Aim of the exercise -
Each line of the material that mentions the word "movie" is to be copied.
....
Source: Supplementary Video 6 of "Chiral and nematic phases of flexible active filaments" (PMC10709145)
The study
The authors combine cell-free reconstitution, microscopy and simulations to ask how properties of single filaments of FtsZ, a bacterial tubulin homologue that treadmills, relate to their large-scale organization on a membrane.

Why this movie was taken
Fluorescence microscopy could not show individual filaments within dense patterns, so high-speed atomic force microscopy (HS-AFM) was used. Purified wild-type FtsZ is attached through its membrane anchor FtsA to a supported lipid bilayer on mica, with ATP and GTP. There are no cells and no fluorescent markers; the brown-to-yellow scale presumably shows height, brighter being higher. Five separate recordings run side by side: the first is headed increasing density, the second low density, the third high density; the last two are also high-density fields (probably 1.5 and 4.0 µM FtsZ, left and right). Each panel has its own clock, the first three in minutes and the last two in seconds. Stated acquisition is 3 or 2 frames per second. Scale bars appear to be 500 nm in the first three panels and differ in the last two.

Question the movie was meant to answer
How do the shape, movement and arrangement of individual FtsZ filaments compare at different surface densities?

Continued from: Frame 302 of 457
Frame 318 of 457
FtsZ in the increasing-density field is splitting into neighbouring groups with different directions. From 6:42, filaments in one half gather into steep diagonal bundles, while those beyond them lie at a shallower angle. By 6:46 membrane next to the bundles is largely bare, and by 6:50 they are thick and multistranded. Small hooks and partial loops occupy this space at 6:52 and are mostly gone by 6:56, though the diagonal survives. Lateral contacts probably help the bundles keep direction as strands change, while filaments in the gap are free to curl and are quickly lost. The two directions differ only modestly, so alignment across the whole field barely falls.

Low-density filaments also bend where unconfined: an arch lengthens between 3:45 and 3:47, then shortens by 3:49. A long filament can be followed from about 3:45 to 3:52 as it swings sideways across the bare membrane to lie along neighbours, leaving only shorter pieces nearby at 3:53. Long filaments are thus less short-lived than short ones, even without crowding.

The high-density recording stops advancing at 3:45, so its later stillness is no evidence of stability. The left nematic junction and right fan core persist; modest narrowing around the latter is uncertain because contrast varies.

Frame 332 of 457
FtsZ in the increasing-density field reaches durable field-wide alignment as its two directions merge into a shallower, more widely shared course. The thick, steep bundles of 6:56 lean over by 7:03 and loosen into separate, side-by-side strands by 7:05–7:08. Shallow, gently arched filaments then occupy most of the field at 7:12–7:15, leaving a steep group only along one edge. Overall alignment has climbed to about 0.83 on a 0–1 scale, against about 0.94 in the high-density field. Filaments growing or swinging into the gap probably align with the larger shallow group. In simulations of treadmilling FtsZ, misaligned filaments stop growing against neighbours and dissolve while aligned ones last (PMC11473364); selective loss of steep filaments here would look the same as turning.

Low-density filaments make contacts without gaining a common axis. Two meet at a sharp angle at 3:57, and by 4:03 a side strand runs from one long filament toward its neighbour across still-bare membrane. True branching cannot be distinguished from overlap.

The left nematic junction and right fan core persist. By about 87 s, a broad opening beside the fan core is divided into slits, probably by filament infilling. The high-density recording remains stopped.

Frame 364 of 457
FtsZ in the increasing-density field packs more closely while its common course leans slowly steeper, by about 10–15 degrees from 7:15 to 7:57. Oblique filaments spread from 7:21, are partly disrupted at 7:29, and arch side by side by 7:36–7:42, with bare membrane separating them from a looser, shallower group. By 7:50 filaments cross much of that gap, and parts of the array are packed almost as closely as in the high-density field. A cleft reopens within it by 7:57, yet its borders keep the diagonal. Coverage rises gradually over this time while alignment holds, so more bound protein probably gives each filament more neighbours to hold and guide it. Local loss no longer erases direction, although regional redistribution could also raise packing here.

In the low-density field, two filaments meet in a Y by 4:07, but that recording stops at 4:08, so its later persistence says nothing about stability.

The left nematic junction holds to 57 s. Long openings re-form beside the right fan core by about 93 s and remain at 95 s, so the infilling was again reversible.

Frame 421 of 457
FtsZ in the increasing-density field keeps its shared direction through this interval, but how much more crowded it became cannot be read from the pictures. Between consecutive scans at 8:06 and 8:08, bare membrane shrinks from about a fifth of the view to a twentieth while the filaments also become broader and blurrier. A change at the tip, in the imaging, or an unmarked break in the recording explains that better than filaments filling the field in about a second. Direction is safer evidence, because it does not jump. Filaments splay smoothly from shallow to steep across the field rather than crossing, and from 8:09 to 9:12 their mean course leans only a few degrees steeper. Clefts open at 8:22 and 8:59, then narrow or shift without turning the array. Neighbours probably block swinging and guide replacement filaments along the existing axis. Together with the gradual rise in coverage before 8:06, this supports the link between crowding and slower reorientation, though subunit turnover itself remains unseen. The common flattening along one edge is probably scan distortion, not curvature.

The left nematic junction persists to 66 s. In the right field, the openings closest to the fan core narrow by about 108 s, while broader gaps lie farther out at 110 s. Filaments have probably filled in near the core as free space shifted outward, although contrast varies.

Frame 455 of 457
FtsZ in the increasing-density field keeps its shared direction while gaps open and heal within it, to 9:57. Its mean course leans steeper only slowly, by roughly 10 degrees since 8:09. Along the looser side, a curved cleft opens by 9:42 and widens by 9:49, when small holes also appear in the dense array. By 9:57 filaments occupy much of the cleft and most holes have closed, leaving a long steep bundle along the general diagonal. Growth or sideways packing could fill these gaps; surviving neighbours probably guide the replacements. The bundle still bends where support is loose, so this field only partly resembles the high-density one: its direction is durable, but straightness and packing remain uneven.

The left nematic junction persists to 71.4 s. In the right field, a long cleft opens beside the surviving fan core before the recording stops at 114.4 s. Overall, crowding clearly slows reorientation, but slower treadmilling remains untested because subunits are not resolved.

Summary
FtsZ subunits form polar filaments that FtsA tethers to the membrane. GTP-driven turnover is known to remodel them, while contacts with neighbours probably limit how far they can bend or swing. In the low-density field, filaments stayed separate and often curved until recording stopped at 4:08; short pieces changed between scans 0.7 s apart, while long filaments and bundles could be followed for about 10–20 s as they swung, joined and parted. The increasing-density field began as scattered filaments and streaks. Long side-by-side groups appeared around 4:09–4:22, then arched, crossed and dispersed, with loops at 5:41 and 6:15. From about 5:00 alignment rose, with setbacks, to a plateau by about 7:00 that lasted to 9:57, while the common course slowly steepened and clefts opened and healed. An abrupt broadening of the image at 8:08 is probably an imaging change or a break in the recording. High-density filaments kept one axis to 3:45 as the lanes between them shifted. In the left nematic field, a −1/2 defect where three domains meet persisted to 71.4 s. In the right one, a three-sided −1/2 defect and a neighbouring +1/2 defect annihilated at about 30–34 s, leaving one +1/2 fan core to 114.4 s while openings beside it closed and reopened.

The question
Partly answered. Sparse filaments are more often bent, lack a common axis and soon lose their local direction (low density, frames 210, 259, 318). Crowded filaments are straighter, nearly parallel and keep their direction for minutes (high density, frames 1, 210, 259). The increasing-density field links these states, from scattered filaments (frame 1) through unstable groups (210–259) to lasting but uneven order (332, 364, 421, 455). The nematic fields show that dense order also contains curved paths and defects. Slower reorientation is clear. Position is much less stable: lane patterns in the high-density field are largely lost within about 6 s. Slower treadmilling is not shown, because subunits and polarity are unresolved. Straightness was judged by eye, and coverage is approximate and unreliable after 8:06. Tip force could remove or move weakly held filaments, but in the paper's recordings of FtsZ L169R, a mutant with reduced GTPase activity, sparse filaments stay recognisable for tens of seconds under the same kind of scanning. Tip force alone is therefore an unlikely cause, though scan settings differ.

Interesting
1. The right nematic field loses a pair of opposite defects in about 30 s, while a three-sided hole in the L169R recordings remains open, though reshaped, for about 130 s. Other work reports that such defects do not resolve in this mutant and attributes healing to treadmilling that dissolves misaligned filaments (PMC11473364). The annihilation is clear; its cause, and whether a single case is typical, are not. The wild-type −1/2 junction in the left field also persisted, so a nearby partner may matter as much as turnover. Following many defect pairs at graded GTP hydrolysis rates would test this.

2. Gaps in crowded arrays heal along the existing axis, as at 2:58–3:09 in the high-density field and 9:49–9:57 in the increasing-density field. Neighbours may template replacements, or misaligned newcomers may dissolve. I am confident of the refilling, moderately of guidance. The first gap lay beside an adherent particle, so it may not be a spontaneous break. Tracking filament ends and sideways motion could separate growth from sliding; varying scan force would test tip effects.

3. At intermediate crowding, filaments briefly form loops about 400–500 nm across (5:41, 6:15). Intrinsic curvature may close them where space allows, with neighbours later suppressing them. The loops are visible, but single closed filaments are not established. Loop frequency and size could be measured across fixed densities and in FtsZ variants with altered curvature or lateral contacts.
....
Response -
Why this movie was taken
Question the movie was meant to answer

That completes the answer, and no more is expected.